Source material Block Start
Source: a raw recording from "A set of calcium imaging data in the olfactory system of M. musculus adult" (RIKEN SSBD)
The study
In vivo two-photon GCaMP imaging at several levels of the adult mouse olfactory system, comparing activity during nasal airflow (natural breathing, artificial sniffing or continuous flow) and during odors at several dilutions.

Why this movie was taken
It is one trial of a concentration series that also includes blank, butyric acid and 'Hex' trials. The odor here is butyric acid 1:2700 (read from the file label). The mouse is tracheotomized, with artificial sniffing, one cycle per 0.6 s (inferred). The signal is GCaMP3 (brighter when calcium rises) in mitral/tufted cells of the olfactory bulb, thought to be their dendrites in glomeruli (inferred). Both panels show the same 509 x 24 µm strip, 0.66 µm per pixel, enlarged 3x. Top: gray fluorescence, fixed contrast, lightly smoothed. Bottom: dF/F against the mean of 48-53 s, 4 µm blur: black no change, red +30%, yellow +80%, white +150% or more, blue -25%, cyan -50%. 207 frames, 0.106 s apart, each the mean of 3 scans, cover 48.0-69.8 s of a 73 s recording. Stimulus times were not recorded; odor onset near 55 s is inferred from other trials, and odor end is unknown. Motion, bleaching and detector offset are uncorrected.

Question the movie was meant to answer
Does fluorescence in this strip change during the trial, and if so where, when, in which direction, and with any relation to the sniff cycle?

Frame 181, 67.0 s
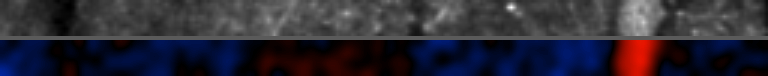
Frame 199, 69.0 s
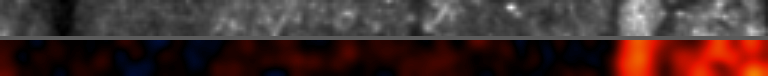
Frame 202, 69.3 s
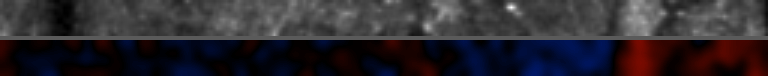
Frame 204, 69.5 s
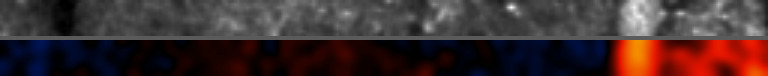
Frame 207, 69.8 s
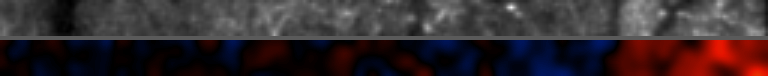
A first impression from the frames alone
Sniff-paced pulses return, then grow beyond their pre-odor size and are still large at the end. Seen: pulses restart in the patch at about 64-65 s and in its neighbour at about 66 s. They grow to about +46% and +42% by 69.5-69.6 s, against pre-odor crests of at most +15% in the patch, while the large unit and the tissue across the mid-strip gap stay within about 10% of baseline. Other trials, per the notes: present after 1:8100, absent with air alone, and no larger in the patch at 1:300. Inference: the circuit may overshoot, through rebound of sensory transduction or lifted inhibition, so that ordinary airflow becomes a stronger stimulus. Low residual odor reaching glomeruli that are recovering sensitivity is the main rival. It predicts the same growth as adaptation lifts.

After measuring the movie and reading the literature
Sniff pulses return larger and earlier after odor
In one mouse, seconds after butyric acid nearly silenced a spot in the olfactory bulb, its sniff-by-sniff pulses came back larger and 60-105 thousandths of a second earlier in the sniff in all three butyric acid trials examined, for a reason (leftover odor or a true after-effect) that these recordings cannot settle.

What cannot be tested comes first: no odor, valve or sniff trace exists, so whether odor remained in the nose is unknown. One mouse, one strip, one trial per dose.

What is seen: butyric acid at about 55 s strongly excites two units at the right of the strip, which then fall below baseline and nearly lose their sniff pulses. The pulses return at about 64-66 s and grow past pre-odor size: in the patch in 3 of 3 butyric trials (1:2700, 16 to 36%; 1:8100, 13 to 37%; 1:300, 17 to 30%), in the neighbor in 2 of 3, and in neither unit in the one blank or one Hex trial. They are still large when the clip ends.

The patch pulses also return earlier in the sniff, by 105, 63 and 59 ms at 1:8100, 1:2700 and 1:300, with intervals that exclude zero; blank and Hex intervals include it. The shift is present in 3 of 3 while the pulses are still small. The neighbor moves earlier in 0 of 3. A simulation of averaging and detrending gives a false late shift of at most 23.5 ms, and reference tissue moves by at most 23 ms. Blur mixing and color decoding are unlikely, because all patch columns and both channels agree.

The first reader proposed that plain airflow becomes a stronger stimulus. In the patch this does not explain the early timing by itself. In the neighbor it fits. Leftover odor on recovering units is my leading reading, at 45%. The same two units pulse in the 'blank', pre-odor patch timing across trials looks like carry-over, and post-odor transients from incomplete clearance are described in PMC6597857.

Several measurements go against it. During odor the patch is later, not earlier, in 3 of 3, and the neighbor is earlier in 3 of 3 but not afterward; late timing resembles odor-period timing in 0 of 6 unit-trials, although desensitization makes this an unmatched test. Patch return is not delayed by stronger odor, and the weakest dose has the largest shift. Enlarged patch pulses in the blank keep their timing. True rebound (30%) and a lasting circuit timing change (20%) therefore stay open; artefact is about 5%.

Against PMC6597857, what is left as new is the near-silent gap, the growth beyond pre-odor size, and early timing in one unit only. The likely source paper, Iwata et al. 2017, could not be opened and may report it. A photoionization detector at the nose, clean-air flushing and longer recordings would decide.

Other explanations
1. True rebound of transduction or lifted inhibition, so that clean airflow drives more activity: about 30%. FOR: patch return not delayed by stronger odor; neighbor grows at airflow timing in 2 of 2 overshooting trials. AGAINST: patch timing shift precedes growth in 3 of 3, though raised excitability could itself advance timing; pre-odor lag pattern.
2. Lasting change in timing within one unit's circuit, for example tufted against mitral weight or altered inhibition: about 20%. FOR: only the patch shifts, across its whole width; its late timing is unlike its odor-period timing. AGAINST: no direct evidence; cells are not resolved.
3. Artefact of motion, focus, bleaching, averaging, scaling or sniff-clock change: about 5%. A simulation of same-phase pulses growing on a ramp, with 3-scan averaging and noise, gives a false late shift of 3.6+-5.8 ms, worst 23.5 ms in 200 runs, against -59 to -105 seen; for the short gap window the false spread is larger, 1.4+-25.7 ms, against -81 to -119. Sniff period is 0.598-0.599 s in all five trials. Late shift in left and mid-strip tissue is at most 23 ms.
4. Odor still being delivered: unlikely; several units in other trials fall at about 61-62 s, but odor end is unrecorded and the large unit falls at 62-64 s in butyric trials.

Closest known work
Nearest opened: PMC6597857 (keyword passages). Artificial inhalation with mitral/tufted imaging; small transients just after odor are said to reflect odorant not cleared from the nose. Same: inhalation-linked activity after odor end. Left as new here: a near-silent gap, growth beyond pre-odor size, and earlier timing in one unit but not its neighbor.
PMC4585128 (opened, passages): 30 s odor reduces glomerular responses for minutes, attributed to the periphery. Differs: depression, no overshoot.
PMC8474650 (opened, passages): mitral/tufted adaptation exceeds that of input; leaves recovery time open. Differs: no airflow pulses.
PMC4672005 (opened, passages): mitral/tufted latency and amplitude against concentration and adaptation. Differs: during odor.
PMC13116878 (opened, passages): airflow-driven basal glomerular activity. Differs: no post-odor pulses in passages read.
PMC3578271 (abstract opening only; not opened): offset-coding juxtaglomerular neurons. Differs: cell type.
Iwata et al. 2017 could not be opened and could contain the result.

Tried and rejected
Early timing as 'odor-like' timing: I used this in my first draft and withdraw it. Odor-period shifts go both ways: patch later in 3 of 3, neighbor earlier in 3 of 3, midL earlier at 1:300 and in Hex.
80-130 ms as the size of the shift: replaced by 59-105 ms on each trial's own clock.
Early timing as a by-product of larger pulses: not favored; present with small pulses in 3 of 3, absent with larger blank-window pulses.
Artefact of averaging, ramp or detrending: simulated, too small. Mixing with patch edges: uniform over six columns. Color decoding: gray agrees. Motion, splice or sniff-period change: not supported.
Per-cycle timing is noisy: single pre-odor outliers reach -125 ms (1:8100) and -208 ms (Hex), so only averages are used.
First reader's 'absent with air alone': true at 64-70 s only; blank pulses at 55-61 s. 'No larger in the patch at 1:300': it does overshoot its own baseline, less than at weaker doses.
Source material Block End
Problem statement -> Repeat the records word for word. Any picture in them should be left out.

Exercise output ->
Source: a raw recording from "A set of calcium imaging data in the olfactory system of M. musculus adult" (RIKEN SSBD)
The study
In vivo two-photon GCaMP imaging at several levels of the adult mouse olfactory system, comparing activity during nasal airflow (natural breathing, artificial sniffing or continuous flow) and during odors at several dilutions.

Why this movie was taken
It is one trial of a concentration series that also includes blank, butyric acid and 'Hex' trials. The odor here is butyric acid 1:2700 (read from the file label). The mouse is tracheotomized, with artificial sniffing, one cycle per 0.6 s (inferred). The signal is GCaMP3 (brighter when calcium rises) in mitral/tufted cells of the olfactory bulb, thought to be their dendrites in glomeruli (inferred). Both panels show the same 509 x 24 µm strip, 0.66 µm per pixel, enlarged 3x. Top: gray fluorescence, fixed contrast, lightly smoothed. Bottom: dF/F against the mean of 48-53 s, 4 µm blur: black no change, red +30%, yellow +80%, white +150% or more, blue -25%, cyan -50%. 207 frames, 0.106 s apart, each the mean of 3 scans, cover 48.0-69.8 s of a 73 s recording. Stimulus times were not recorded; odor onset near 55 s is inferred from other trials, and odor end is unknown. Motion, bleaching and detector offset are uncorrected.

Question the movie was meant to answer
Does fluorescence in this strip change during the trial, and if so where, when, in which direction, and with any relation to the sniff cycle?

Frame 181, 67.0 s
Frame 199, 69.0 s
Frame 202, 69.3 s
Frame 204, 69.5 s
Frame 207, 69.8 s
A first impression from the frames alone
Sniff-paced pulses return, then grow beyond their pre-odor size and are still large at the end. Seen: pulses restart in the patch at about 64-65 s and in its neighbour at about 66 s. They grow to about +46% and +42% by 69.5-69.6 s, against pre-odor crests of at most +15% in the patch, while the large unit and the tissue across the mid-strip gap stay within about 10% of baseline. Other trials, per the notes: present after 1:8100, absent with air alone, and no larger in the patch at 1:300. Inference: the circuit may overshoot, through rebound of sensory transduction or lifted inhibition, so that ordinary airflow becomes a stronger stimulus. Low residual odor reaching glomeruli that are recovering sensitivity is the main rival. It predicts the same growth as adaptation lifts.

After measuring the movie and reading the literature
Sniff pulses return larger and earlier after odor
In one mouse, seconds after butyric acid nearly silenced a spot in the olfactory bulb, its sniff-by-sniff pulses came back larger and 60-105 thousandths of a second earlier in the sniff in all three butyric acid trials examined, for a reason (leftover odor or a true after-effect) that these recordings cannot settle.

What cannot be tested comes first: no odor, valve or sniff trace exists, so whether odor remained in the nose is unknown. One mouse, one strip, one trial per dose.

What is seen: butyric acid at about 55 s strongly excites two units at the right of the strip, which then fall below baseline and nearly lose their sniff pulses. The pulses return at about 64-66 s and grow past pre-odor size: in the patch in 3 of 3 butyric trials (1:2700, 16 to 36%; 1:8100, 13 to 37%; 1:300, 17 to 30%), in the neighbor in 2 of 3, and in neither unit in the one blank or one Hex trial. They are still large when the clip ends.

The patch pulses also return earlier in the sniff, by 105, 63 and 59 ms at 1:8100, 1:2700 and 1:300, with intervals that exclude zero; blank and Hex intervals include it. The shift is present in 3 of 3 while the pulses are still small. The neighbor moves earlier in 0 of 3. A simulation of averaging and detrending gives a false late shift of at most 23.5 ms, and reference tissue moves by at most 23 ms. Blur mixing and color decoding are unlikely, because all patch columns and both channels agree.

The first reader proposed that plain airflow becomes a stronger stimulus. In the patch this does not explain the early timing by itself. In the neighbor it fits. Leftover odor on recovering units is my leading reading, at 45%. The same two units pulse in the 'blank', pre-odor patch timing across trials looks like carry-over, and post-odor transients from incomplete clearance are described in PMC6597857.

Several measurements go against it. During odor the patch is later, not earlier, in 3 of 3, and the neighbor is earlier in 3 of 3 but not afterward; late timing resembles odor-period timing in 0 of 6 unit-trials, although desensitization makes this an unmatched test. Patch return is not delayed by stronger odor, and the weakest dose has the largest shift. Enlarged patch pulses in the blank keep their timing. True rebound (30%) and a lasting circuit timing change (20%) therefore stay open; artefact is about 5%.

Against PMC6597857, what is left as new is the near-silent gap, the growth beyond pre-odor size, and early timing in one unit only. The likely source paper, Iwata et al. 2017, could not be opened and may report it. A photoionization detector at the nose, clean-air flushing and longer recordings would decide.

Other explanations
1. True rebound of transduction or lifted inhibition, so that clean airflow drives more activity: about 30%. FOR: patch return not delayed by stronger odor; neighbor grows at airflow timing in 2 of 2 overshooting trials. AGAINST: patch timing shift precedes growth in 3 of 3, though raised excitability could itself advance timing; pre-odor lag pattern.
2. Lasting change in timing within one unit's circuit, for example tufted against mitral weight or altered inhibition: about 20%. FOR: only the patch shifts, across its whole width; its late timing is unlike its odor-period timing. AGAINST: no direct evidence; cells are not resolved.
3. Artefact of motion, focus, bleaching, averaging, scaling or sniff-clock change: about 5%. A simulation of same-phase pulses growing on a ramp, with 3-scan averaging and noise, gives a false late shift of 3.6+-5.8 ms, worst 23.5 ms in 200 runs, against -59 to -105 seen; for the short gap window the false spread is larger, 1.4+-25.7 ms, against -81 to -119. Sniff period is 0.598-0.599 s in all five trials. Late shift in left and mid-strip tissue is at most 23 ms.
4. Odor still being delivered: unlikely; several units in other trials fall at about 61-62 s, but odor end is unrecorded and the large unit falls at 62-64 s in butyric trials.

Closest known work
Nearest opened: PMC6597857 (keyword passages). Artificial inhalation with mitral/tufted imaging; small transients just after odor are said to reflect odorant not cleared from the nose. Same: inhalation-linked activity after odor end. Left as new here: a near-silent gap, growth beyond pre-odor size, and earlier timing in one unit but not its neighbor.
PMC4585128 (opened, passages): 30 s odor reduces glomerular responses for minutes, attributed to the periphery. Differs: depression, no overshoot.
PMC8474650 (opened, passages): mitral/tufted adaptation exceeds that of input; leaves recovery time open. Differs: no airflow pulses.
PMC4672005 (opened, passages): mitral/tufted latency and amplitude against concentration and adaptation. Differs: during odor.
PMC13116878 (opened, passages): airflow-driven basal glomerular activity. Differs: no post-odor pulses in passages read.
PMC3578271 (abstract opening only; not opened): offset-coding juxtaglomerular neurons. Differs: cell type.
Iwata et al. 2017 could not be opened and could contain the result.

Tried and rejected
Early timing as 'odor-like' timing: I used this in my first draft and withdraw it. Odor-period shifts go both ways: patch later in 3 of 3, neighbor earlier in 3 of 3, midL earlier at 1:300 and in Hex.
80-130 ms as the size of the shift: replaced by 59-105 ms on each trial's own clock.
Early timing as a by-product of larger pulses: not favored; present with small pulses in 3 of 3, absent with larger blank-window pulses.
Artefact of averaging, ramp or detrending: simulated, too small. Mixing with patch edges: uniform over six columns. Color decoding: gray agrees. Motion, splice or sniff-period change: not supported.
Per-cycle timing is noisy: single pre-odor outliers reach -125 ms (1:8100) and -208 ms (Hex), so only averages are used.
First reader's 'absent with air alone': true at 64-70 s only; blank pulses at 55-61 s. 'No larger in the patch at 1:300': it does overshoot its own baseline, less than at weaker doses.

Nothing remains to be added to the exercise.